As Chris had certain compositional areas of the instrument determined ahead of time, in this improvisation I decided to select a specific multiphonic sound.  To ornament this sound I limited myself to only a few possible fingering moves and within these parameters I would create indeterminate cycles to be repeated.  These cycles had a variety of independent focal points in my mind, including rhythm, harmony, melody, or just raw pockets of energy.  I would try not to consider with too much thought what my next move would be, but would instead just allow it to come out, then repeat and explore the sound until the moment felt right to move forward.

-Neil

03/16/2013 (12 Moons Solo Project Day 75)

12 Moons Solo Saxophone Project Day 75

Date: 03/16/2013

Instrument: Tenor saxophone

Location: Home studio in Clinton, WA (Whidbey Island)

Notes:

The blues is on my mind tonight, and for this improvisation I decided to work with a patient, calm spirit I explored in my first month on this project.  

I chose a slow pulse in a four beat cycle, with two pitches as the foundation.  The pitches are a concert E and a concert G.  I depressed the Low C key for both notes, and when playing the concert G I would also leave the F# depressed as well.  In specific repetitions of the melody I began to quickly open and close the low D keys as well, opening the sound field to include clicks, clacks and overtones to accompany the melody.  

When the improvisation began I used little or no tongue at all, but as the volume begins to climb the tongue becomes more essential in escalating the energy of the piece.  About two thirds the way into the improvisation I began articulating harder and blowing more air while opening and closing the low D key.  This began to pull out the gritty overtones and wails that become introduced with the melody.

-Neil

03/15/2013 (12 Moons Solo Project Day 74)

12 Moons Solo Saxophone Project Day 74

Date: 03/15/2013

Instrument: Tenor saxophone

Location: Home studio in Clinton, WA (Whidbey Island)

Notes:

I felt an immediate impulse to conjure gritty, gravely clusters out of my horn this morning.  Like most young students, when I started playing the saxophone I would explore this sound by doing bluesy growls in my horn.  More often than not I would end up hollering or humming into the horn before I could control more of the wheezing sound necessary to growl.  It was years later that I backtracked to start gaining control over the other colors possible by throat manipulation of different sorts.

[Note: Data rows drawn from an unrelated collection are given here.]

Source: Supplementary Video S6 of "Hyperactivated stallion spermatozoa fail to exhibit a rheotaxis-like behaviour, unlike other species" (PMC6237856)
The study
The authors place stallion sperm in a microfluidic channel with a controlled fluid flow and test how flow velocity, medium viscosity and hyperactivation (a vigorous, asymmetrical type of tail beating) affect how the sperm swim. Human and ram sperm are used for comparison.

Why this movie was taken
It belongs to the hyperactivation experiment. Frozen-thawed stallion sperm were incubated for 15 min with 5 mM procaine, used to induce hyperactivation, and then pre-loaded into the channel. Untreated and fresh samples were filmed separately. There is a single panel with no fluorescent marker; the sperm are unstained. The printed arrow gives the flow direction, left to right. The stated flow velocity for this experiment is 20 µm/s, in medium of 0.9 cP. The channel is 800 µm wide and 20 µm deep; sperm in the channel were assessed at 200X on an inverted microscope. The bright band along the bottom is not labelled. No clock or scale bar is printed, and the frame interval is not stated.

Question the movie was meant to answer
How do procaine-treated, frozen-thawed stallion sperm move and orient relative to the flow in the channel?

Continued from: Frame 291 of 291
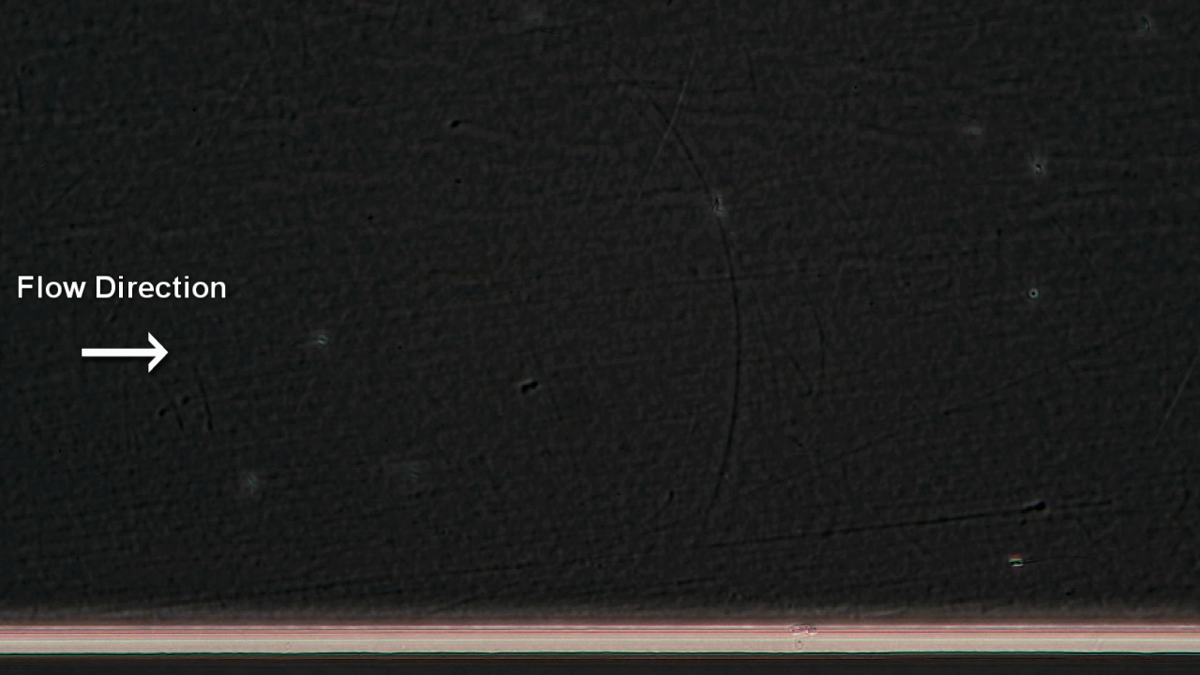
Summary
Each sperm propels itself with dynein-driven flagellar bending, while the stream carries it down the channel and shear can rotate it. In other studies, a steady beat near a surface lets shear turn sperm upstream (PMC4031982, PMC4804285); a strongly one-sided beat turns them in tight circles (PMC13187331). No clock is shown, so times are frame numbers.

At frame 1 the sperm are scattered without a common heading. From the first frames, several throw their tails into deep, one-sided arcs and begin to circle. First laps close around frames 35–45, and the steadiest cells lap about every 27–50 frames, in loops narrower than a sperm is long. Cells therefore gain a little ground, lose it and cross the stream in opposite directions (frames 10–143), because they are at different phases of their loops. Three clear circlers turn counterclockwise and have left downstream by about frame 126; three others turn clockwise, two of them throughout, completing seven to eight laps. The stiff, aligned sperm is carried out of view by about frame 160. One sperm beside the side wall, probably stuck, stays put.

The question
The movie answers most of this. The sperm turn, swing or circle, and are carried downstream without sustained upstream orientation or progress: no sperm followed for long ends upstream of its start. Deep, same-sided bends support hyperactivated motion (frames 3–5, 18–38, 84–114). Upstream gains are the upstream arcs of loops and reverse within a lap (frames 46–62, 100–143). Orientation is transient: one sperm points downstream at frame 46, another arrives facing upstream near frame 220 and ends facing downstream. The aligned sperm faces upstream yet drifts, and shows no beat. This movie alone cannot attribute the failure to procaine. The companion movies support it: untreated frozen-thawed sperm in the channel swim upstream (Video S1), and without flow untreated sperm swim long arcs while treated ones spin in tight rosettes (Videos S2, S3). Tight circling therefore does not need flow. Swimming depth is unknown, so a small upstream bias remains possible.

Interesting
First, the circlers turn in both senses: three counterclockwise (frames 1–126), three clockwise, and one late counterclockwise newcomer (frames 217–291). Beat chirality at a single surface would favour one sense, so some may swim at the floor and others at the roof, or lie on opposite faces. I am sure of the two senses, unsure of the cause. Focusing on floor and roof in turn, with and without flow, would separate these.

Second, the counterclockwise circlers drifted faster and left early, while the clockwise ones lingered. Circling alone therefore does not keep a sperm in view; slow flow near a surface probably does. Passive-looking objects also differ several-fold in speed, which points to depth. Three-dimensional tracking with tracer beads would separate depth from thrust.

Third, the sperm behave unequally: some lap tightly, some drift along gentle curves while beating, and a few keep a rigid pose. Uneven procaine response or freeze-thaw damage could explain this. I am fairly sure of the difference, unsure why. Single-cell calcium imaging with a viability stain, in fresh and thawed samples with and without procaine, would test it.

This improvisation uses a single, common mulitphonic fingering that I’ve used in a prior day on this project.  (Left Hand) B-A-G keys, Octave, Palm Eb // (Right Hand) F-E keys, Low C.  This multiphonic creates a wide range of tones all its own, and in this improvisation I hummed either directly within or slightly against specific pitches within the chord.  Humming in tandem with pitches tends to create more low difference tones that broaden the chord, while humming slightly above or below pitches tends to create more grittiness in the chord.  It’s also the case that humming into the horn in the middle to upper register weeds out many of the lower tones and begins creating more high pitched buzzing tones.  The mid section of this improvisation focuses in this mid to upper range.